Leona Vicario - My Family Travels

This past June, my church Youth Group traveled to Leona Vicario, Mexico for a week long mission trip. Our group of forty-four had never left the country for a mission trip, but spent months preparing for the cultural differences. We arrived at Detroit Metro Airport at 4 a.m. and landed in Cancun just six hours later.

     As we exited Cancun Airport an instantaneous heat wave blasted us in the face. The bright signs and palm trees created a paradise feeling as we crossed the parking lot to our bus. That feeling was lost just three blocks away from the airport as we turned down a dirt road through the jungle to our destination. Sights of huts, poverty stricken villages and burned down shacks filled our minds as we imagined where we were headed.

     The village children chased our bus and waved as we entered the Yucatan Peninsula Missionary compound where we would be spending the next six days. Upon arrival we divided into two separate buildings, dropped our stuff and headed to the kitchen for directions. We were all seated in a tiny cement room where we would be eating our meals. There we were assigned to our work groups, daily assignments and given a hammock to sleep in.  After an hour to get settled in and change, we gathered for dinner. This was our first meal and we were all a bit hesitant of what to expect. Mary and Terri, our two cooks, had prepared spaghetti with a Mexican twist. It was delicious. After dinner we split up into three separate vans and headed into Cancun to see Reverend William preach. Although the entire service was in Spanish, it didn’t stop us from singing the projected lyrics as loud as we possibly could.

     Throughout the week, our mornings were spent working at two different work sites. At the first site, we broke up the tough clay ground and moved tons of dirt to the back of the house. Once the perimeter of the house was level, we laid a thin layer of sand and then very carefully laid a patio and walkway with brick pavers. This job was very detailed and precise. It took the entire week to accomplish. At the other worksite, a 300 foot cinder block wall was built to be the outer fence for a future boarding school. This was the biggest project of the week. We split ourselves into groups to mix mortar and cement, move scaffolding, lay bricks, and handle other small jobs. Building a wall may seem like a miniscule task, but when you’re working with hand tools and hand mixing mortar and cement it’s very strenuous.

     The evenings were spent interacting with the villagers who came to see “the Americans.” The children would wait at the gates to the compound until we were done working.

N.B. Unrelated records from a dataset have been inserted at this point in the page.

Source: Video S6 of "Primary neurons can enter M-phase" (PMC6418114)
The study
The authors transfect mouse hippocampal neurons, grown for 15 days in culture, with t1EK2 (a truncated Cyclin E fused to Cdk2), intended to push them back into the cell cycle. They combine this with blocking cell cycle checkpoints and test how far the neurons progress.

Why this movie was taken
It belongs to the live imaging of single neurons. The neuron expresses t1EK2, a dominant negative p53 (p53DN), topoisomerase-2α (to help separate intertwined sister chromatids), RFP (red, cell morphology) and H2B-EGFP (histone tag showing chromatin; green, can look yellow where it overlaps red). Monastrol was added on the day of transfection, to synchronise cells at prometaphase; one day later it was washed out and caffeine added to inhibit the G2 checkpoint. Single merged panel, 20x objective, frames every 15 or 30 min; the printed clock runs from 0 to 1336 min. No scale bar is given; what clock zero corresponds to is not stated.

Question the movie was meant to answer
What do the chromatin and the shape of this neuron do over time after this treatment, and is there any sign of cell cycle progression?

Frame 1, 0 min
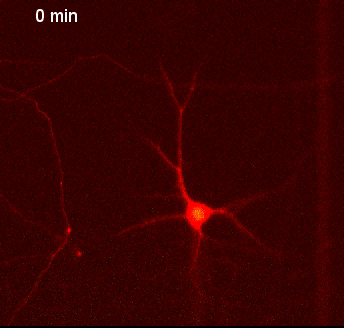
A mature hippocampal neuron is normally permanently out of the cell cycle: its Cdk activity is held low, and its microtubules support dendrites and axon instead of a spindle. Here t1EK2 supplies Cyclin E–Cdk2 activity to push the cell from G0 through G1 into S phase, while p53DN blunts the p53 response that would arrest or kill a cell with replication stress or damaged DNA. Caffeine, by inhibiting ATM/ATR signalling, should lift the G2 block on Cdk1, and the extra topoisomerase-2α should help untangle replicated chromatids. Monastrol, which blocks the kinesin Eg5, can hold only cells that have already reached mitosis. The test is whether chromatin condenses, aligns and separates, and whether the neuron rounds up or dies.

At clock zero the neuron keeps its differentiated form: RFP fills an angular soma, a thick, branching, probably apical dendrite and several thinner processes, without obvious beading or retraction. H2B-EGFP marks one roughly round, central nucleus with slightly grainy signal but no resolved chromosomes or metaphase plate, so the chromatin looks interphase-like. Histone distribution at this resolution cannot separate G0, G1, S or G2, so whether t1EK2 has already driven DNA replication remains open. The long thin processes beside it probably include neurites of other transfected neurons.

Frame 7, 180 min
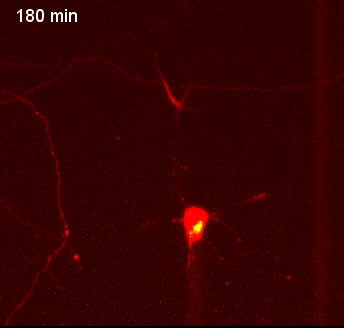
The neuron empties its dendrites and condenses its chromatin, the first change compatible with entry into mitosis. It is stable to 30 min; by 60 min a side branch of the apical dendrite and one thin process have shortened while H2B-EGFP still fills a round nucleus. By 90 min most neurites have thinned or collapsed and the histone signal is packed into a small, bright mass, roughly 60% of the nucleus's starting area, which by 180 min is elongated and off-centre, with small specks beside it. The apical shaft loses almost all its RFP by 150 min while a neighbouring neurite keeps its own, so this is not a focus effect. The RFP-bright soma does not shrink, as if it took up the withdrawn cytoplasm. The apical tip, left behind almost cut off, shrinks and then re-extends an arm.

Caffeine may have released Cdk1, which condenses chromosomes and remodels microtubules in dividing cells. Apoptotic pyknosis would also combine retraction with compaction. However, a neuron the same study filmed dying in interphase beaded its dendrites hours before its nucleus shrank, whereas here both happen within about 30 min, which favours mitotic entry. Nothing yet resolves a metaphase plate or separating chromatids. Retained RFP argues against gross membrane rupture, and the intact neighbouring neurites against general culture collapse.

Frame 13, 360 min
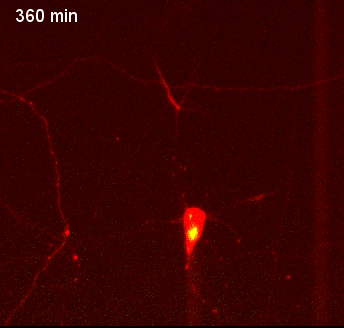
The neuron now holds its chromatin condensed without dividing it. The main H2B-EGFP mass has stayed compact since about 90 min, shifting only gradually from the side of the soma to its midline as the cell body narrows; it neither forms a convincing metaphase plate nor splits into two comparable masses. From about 270 min faint histone-positive specks come and go on its apical side, almost vanishing at 330 min, and at 360 min one stands clear of the mass. They could be stray chromosomes that have not joined the main group, micronuclei or apoptotic fragments; the clear one is far too small to be a daughter chromatin set.

Most dividing mammalian cells pass from condensation to anaphase in about an hour, so more than four hours suggests either a stalled, prometaphase-like state or pyknosis. The soma keeps its RFP and does not visibly bleb, so it has not broken up, but it tapers into a teardrop rather than rounding as mitotic cells usually do. Its taper runs into a thin, beaded basal process that becomes traceable farther from the soma, ending in a bead, so this process is extending or refilling rather than withdrawing. The other beaded neurite remnants and the apical tip persist, perhaps anchored by adhesion.

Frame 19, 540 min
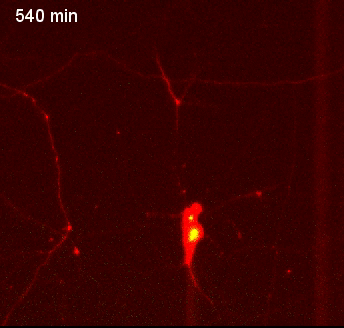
After hours of near-stasis, the neuron reshapes its cortex while a small part of its chromatin moves away from the rest, which looks like a very unequal attempt at division. The soma stays a teardrop until 450 min, when a faint string of histone-positive material reaches apically from the main mass. By 480 min the soma has shortened into a compact ovoid, the nearest it has come to mitotic rounding, and the small pieces lie against the main mass. By 510 min they appear as one discrete body, and by 540 min it sits about 1.4 starting nuclear diameters from the main mass, the large mass having shifted basally.

At 510 min the cortex bulges at the apical end and at the flank that holds the main mass, and an indentation forms between these bulges. By 540 min the soma has lengthened, RFP refills the basal process, and the indentation lies between the two chromatin bodies, where a cleavage furrow would be expected. Anaphase spindle forces and a furrow could produce this, but so could actomyosin squeezing cytoplasm and a chromatin fragment through weak cortex.

The small body covers less than a fifth of the main mass's area, and the indentation is one-sided, so neither equal segregation nor completed cytokinesis is shown. Dividing and dying cells both bleb, so the bulges alone do not favour death.

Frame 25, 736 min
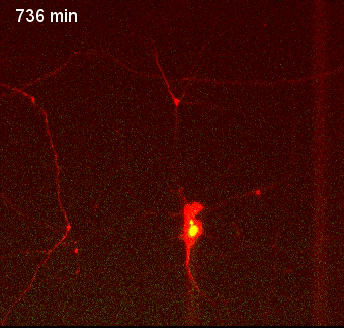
The neuron first completes, then reverses, the separation of its two unequal chromatin bodies. The small H2B-EGFP body and the large mass keep moving apart until about 600 min, when their centres are about two starting nuclear diameters apart, the small one going apically and the large one basally. The gap is already shrinking at 630 min, roughly halves by 706 min, and by 736 min the small body nearly touches the large mass. The outward phase has the direction of anaphase, but the bodies are very unequal and their return is the opposite of segregation. A persisting chromatin link or a failing spindle could let them recoil; microtubule motors, cortical contraction or cytoplasmic flow could equally carry a micronucleus or fragment. In Drosophila photoreceptor neurons forced through mitosis, kinesin moves whole nuclei after cytokinesis fails [PMC3510051].

The soma keeps its notch and lobes throughout, longer than blebs usually last, though 30-min sampling could miss turnover. The notch narrows the soma but does not cut through. By 736 min the small body has returned past it toward the main mass, so even a completed cut would no longer separate the two bodies: the likeliest reading is a stalled furrow, not cytokinesis.

A side process fills by 600 min, shortens into a bright stub by 630 min and largely withdraws by 676 min, while the basal taper thins, so cytoplasm is still being redistributed. The noisier late images prevent brightness comparisons.

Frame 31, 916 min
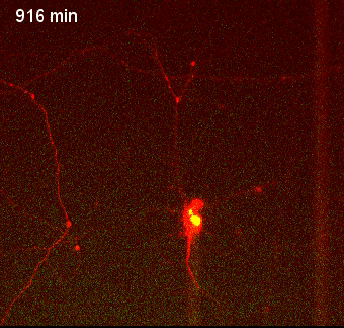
The neuron turns its undivided chromatin and begins to rebuild part of its emptied arbor. The main H2B-EGFP mass moves apically within the soma, leaving more RFP-filled cytoplasm on its basal side, and turns from lengthwise through crosswise at about 796–856 min to oblique. The crosswise stage is too thick and brief to call a metaphase plate. Motors or actomyosin flow could turn it. The small histone body stays against the mass without clearly merging, which fits a micronucleus or fragment better than late congression. The notch in the soma becomes shallower by 916 min, as a furrow that failed would.

The apical remnant lengthens one arm from about 766 min and shows a bead-tipped branch from 856 min. A very thin, sharply imaged link to the soma is traceable from about 826 min, so the dendrite had emptied rather than been severed. Outgrowth normally needs energy and working cytoskeleton. With the soma unfragmented nearly 14 h after compaction, this argues against rapid apoptosis, though not against slow degeneration. Without visible decondensation, return to interphase remains unsupported.

One thin neurite crossing the apical arbor, smooth until about 856 min, starts to gather into swellings by 886–916 min. It is probably another cell's axon, so local stress or degeneration is beginning outside this neuron too.

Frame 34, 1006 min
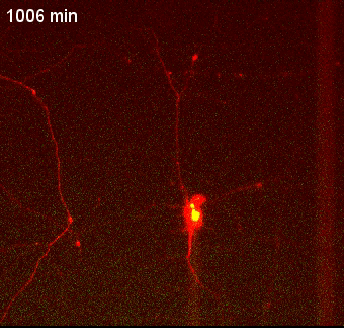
The neuron keeps its chromatin compact and undivided while its apical dendrite starts to refill, as a neighbouring neurite breaks into beads. The main H2B-EGFP mass turns gradually from oblique back to nearly lengthwise in the soma, and the small histone body stays at its apical side as a rounder, distinct dot. They shift only slightly and neither merge nor separate, as a micronucleus or fragment riding beside the main mass would; a lagging chromosome is less likely after so many hours.

The thin apical shaft gains RFP at 976–1006 min and is traceable into the soma by 1006 min, brightest at its soma end, which suggests cytoplasm entering from the cell body along surviving microtubules. The shaft was already sharply imaged, so better focus alone would not readily explain the gain. The bead at the apical branch point fades, probably as its contents disperse or move along the arms.

The thin neurite crossing the apical arbor changes over the same time from a nearly continuous line into separate swellings. Because this is gradual and its neighbours stay smooth, it is probably local axonal degeneration or transport failure rather than an imaging change.

The soma keeps its lobe and RFP without fragmenting, so slow degeneration and a stalled or failed mitosis both remain possible.

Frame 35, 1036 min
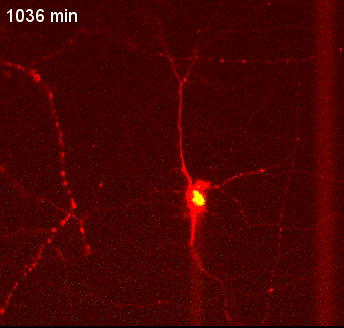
The neuron's apical dendrite fills again along its whole length, and more of its surviving arbor becomes visible. By 1036 min a smooth, continuous RFP-filled shaft joins the soma, with a beaded side process, its fine branch and a long basal process. The shaft's RFP rises about five-fold in 30 min, far more than a neighbouring neurite's. It was already a sharp, very thin line before, so it has probably taken up cytoplasm, continuing the refilling seen at 1006 min. The field also moves, distant neurites appear and noise drops, so focus or exposure exaggerates the step and probably accounts for many of the faint processes that appear at once.

The small histone body and main mass now look like one lobed mass, but brighter, saturated signal could hide the gap, so fusion is not established. A separate tiny histone-positive speck lies in the side lobe, also seen faintly there earlier. The main chromatin is undivided; its apparent area is back near that of the starting nucleus, but saturation prevents a judgement on decondensation.

A second neighbouring neurite changes from a nearly continuous line to a string of swellings. As the neurite crossing the apical arbor had beaded before the field moved, handling cannot be the only cause; osmotic or cytoskeletal stress, or spreading degeneration, would fit. The treated neuron's smooth apical shaft argues against its advanced degeneration.

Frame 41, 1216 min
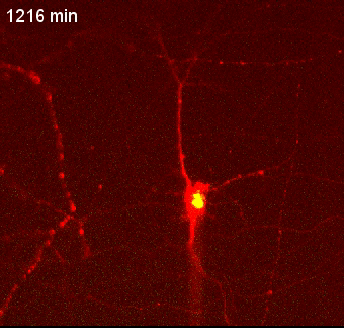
The neuron settles into a quiet state for three hours, keeping its chromatin undivided and its recovered dendrite filled. The H2B-EGFP mass turns slowly from oblique to nearly lengthwise, and by 1216 min a waist separates a rounded main body from a smaller apical lobe. That lobe is probably the earlier small histone body, still distinct, so the two apparently had not fused at 1036 min. The unequal sizes and lack of separation argue against anaphase, and a micronucleus or fragment pressed against the main mass fits better. A tiny histone-positive speck stands clear of the lobe at 1096–1126 min and lies close against it by 1216 min. The signal is too saturated to show whether the main mass has decondensed.

The apical shaft thickens further, to about its RFP content at the start of the movie, and the side lobe, side process and basal process stay in place. A dendrite that refills and holds its contents needs membrane integrity and working transport. A small swelling persists on the proximal shaft from about 1096 min, perhaps stalled cargo or local cytoskeletal stress, but beading does not spread along it. The neighbours stay beaded without obviously breaking up. This stability argues against rapid death, yet nothing shows renewed mitotic progress.

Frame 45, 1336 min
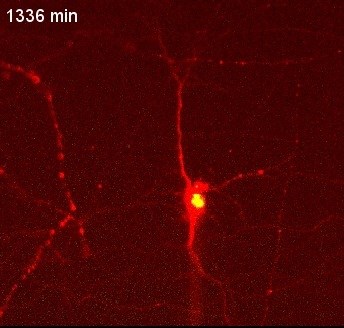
The neuron ends the recording with one main, undivided chromatin mass and a stable, refilled arbor. The H2B-EGFP mass keeps its small apical lobe. The tiny histone-positive speck that lay close above this lobe at 1216 min is clear of it again by 1276 min and remains in the soma's RFP-filled side lobe at 1336 min. This is not a new separation, as it has stood apart before; it is far too small for a daughter chromatin set and is probably a micronucleus or chromatin fragment drifting with the cytoplasm. The side lobe persists and no cell separates. The swelling on the apical shaft fades, as if its cargo dispersed, and the main processes persist.

Over about 22 h, rapid compaction with dendrite emptying favours mitotic entry. The separation of two unequal chromatin bodies with an indentation between them suggests an attempted division that then reversed, but no convincing metaphase, equal anaphase or completed cytokinesis follows. Exit from mitosis with micronuclei would fit the later calm and the refilled dendrite. Prolonged arrest or slow degeneration remains possible, and saturated histone signal hides any decondensation; spindle, phospho-histone H3, lamin and caspase markers would help separate them.

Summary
A mature neuron normally keeps Cdk activity low and uses its microtubules for neurites. t1EK2 should drive it into S phase, p53DN should blunt arrest and death, and caffeine should release the G2 block. At 0 min this neuron had a dendritic arbor and a round, interphase-like nucleus. Between 60 and 90 min its chromatin compacted to roughly 60% of its area while many dendrites emptied or withdrew, and the soma later became a teardrop. Faint histone-positive specks came and went from about 270 min. At 480 min the soma became ovoid; from 510 min a small chromatin body moved away from the main mass, reaching about two nuclear diameters at 600 min, with a one-sided indentation between them. It then returned, nearly touching by 736 min, and the indentation became shallower without cutting through. The main mass turned repeatedly but stayed undivided. The apical dendrite began to refill by 976–1006 min, was filled at 1036 min, and held to 1336 min. The late histone signal is saturated and covers about the starting nucleus's area, so late condensation cannot be judged.

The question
Partly. Compaction with neurite emptying within 30 min, and partial rounding at 480 min, favour mitotic entry without proving it. The separation at 510–600 min with a notch between the bodies suggests a very unequal, failed attempt at segregation and cytokinesis; the authors' legend also calls this M-phase entry with attempted cytokinesis. No frame shows a convincing metaphase plate, two comparable chromatin sets or a completed cut, so the neuron did not visibly divide. In the study's movies of dying neurons the dendrites bead and stay fragmented, in interphase death around a shrunken nucleus and after M-phase entry around several bright chromatin balls. This neuron instead refilled its dendrite and kept one main mass, which argues against rapid death. Mitotic exit without division, leaving a lobed nucleus and micronuclei, fits best; prolonged arrest or slow degeneration remain possible. H2B-EGFP cannot show DNA replication, so the cell cycle stage is not settled.

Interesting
First, the small chromatin body moved out and came back over about four hours. A chromatin bridge pulling it in, a failing spindle, or cytoplasmic flow could explain this. I am confident of the movement, unsure of the cause. Imaging a spindle marker and anillin every few minutes, with centromere and lamin B1 staining afterwards, would separate these.

Second, the apical dendrite lost nearly all its RFP by 150 min and regained about its starting content by 1216 min. Neighbouring neurites kept their signal during the loss, and the thin shaft was sharply imaged before refilling, so I am fairly sure the change is real, although refocusing at 1036 min blurs its speed. Shared Cdk1 control of chromatin and microtubules could explain loss at mitotic entry and recovery at exit. A microtubule marker, a Cdk1 sensor and a Cdk1 inhibitor would test it.

Third, a neurite crossing the apical arbor became beaded gradually from about 886 min, and another by 1036 min, while the treated neuron's shaft stayed smooth. I am confident of the beading, not its cause: osmotic or mechanical stress, or local degeneration. Logged medium changes, calcium imaging and untransfected controls would help.

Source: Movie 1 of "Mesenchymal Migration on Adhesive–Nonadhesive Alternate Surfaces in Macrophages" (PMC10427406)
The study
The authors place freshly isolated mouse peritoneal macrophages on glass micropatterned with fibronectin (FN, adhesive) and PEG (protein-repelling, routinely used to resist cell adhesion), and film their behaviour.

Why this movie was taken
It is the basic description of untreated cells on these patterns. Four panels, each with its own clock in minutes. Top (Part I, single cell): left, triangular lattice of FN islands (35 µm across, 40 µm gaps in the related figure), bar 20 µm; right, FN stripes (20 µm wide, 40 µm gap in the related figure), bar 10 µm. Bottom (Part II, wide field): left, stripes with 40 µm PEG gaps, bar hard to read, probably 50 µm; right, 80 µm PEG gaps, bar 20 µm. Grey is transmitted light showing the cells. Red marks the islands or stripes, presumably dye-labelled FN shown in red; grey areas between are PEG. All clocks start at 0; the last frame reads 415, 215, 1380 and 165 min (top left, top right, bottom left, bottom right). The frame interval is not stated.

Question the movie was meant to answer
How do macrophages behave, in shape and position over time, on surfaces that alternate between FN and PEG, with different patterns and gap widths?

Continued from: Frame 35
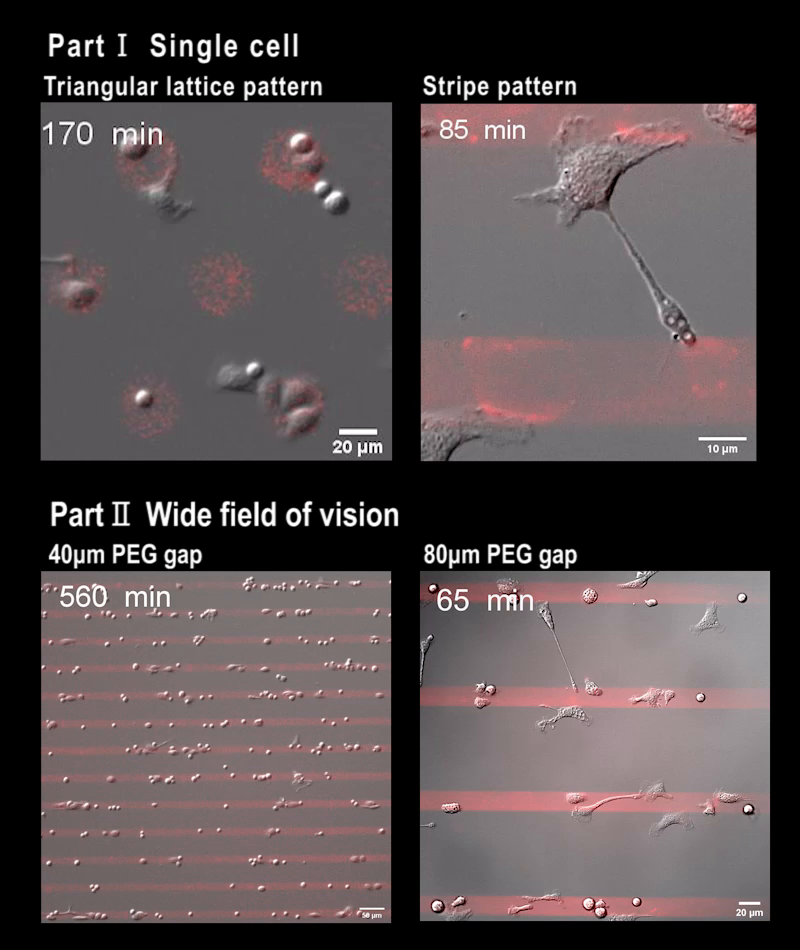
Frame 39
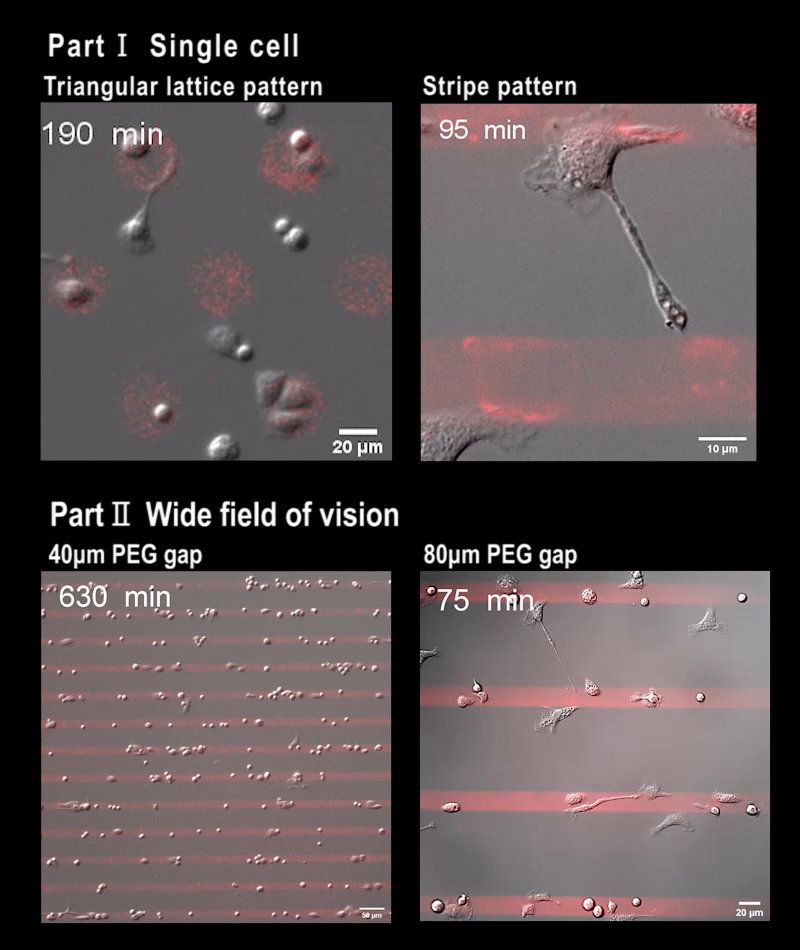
The bridging macrophage completes its crossing as its rear adhesion finally fails. The old foot holds the stripe edge until about 90 min, and by 95 min it sits 2-3 µm out over PEG. It does not snap forward, so it probably peels off slowly or still has weak hold. The leading arm stays on the far fibronectin. Meanwhile the side spike disappears by 90 min and a new ruffled lamella opens over PEG by 95, so capture has not stopped the cell probing.

The macrophage bridging the 80 µm gap behaves alike. It lays a small front foot on the far stripe by 70-75 min, yet swings a lamella back over PEG, and its tail, now about 70 µm long, remains rooted on the first stripe.

On the lattice, the reversed macrophage crawls about 20 µm off the upper-left island behind a fan-like front, its tail curving along that island's rim: fibronectin is again the rear anchor. Between the lower islands, another macrophage moves nearly to the empty central island, with a small round body keeping pace, probably attached. Two round cells also shift about 25 µm over PEG without visible lamellae, so drift is possible there.

At 630 min, most cells in the 40 µm field still occupy fibronectin.

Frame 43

We joined together to play soccer, football, tag, handclap games and color.

     Overall this was an amzing experience that I will never forget. Most of the children didn’t have food at home and just the single piece of candy we gave them each day would brighten their smiles. I learned not to waste any food or materials. The cultural shcok was enough to change my life. Although they had very little if anything, the people of Leona Vicario were as happy as they could be. Their lives were full and they were content. Yet, they were economically challenged compared to Americans. It changed my whole perspective. No other tirp could have opened my eyes to how much we waste and what we take for granted.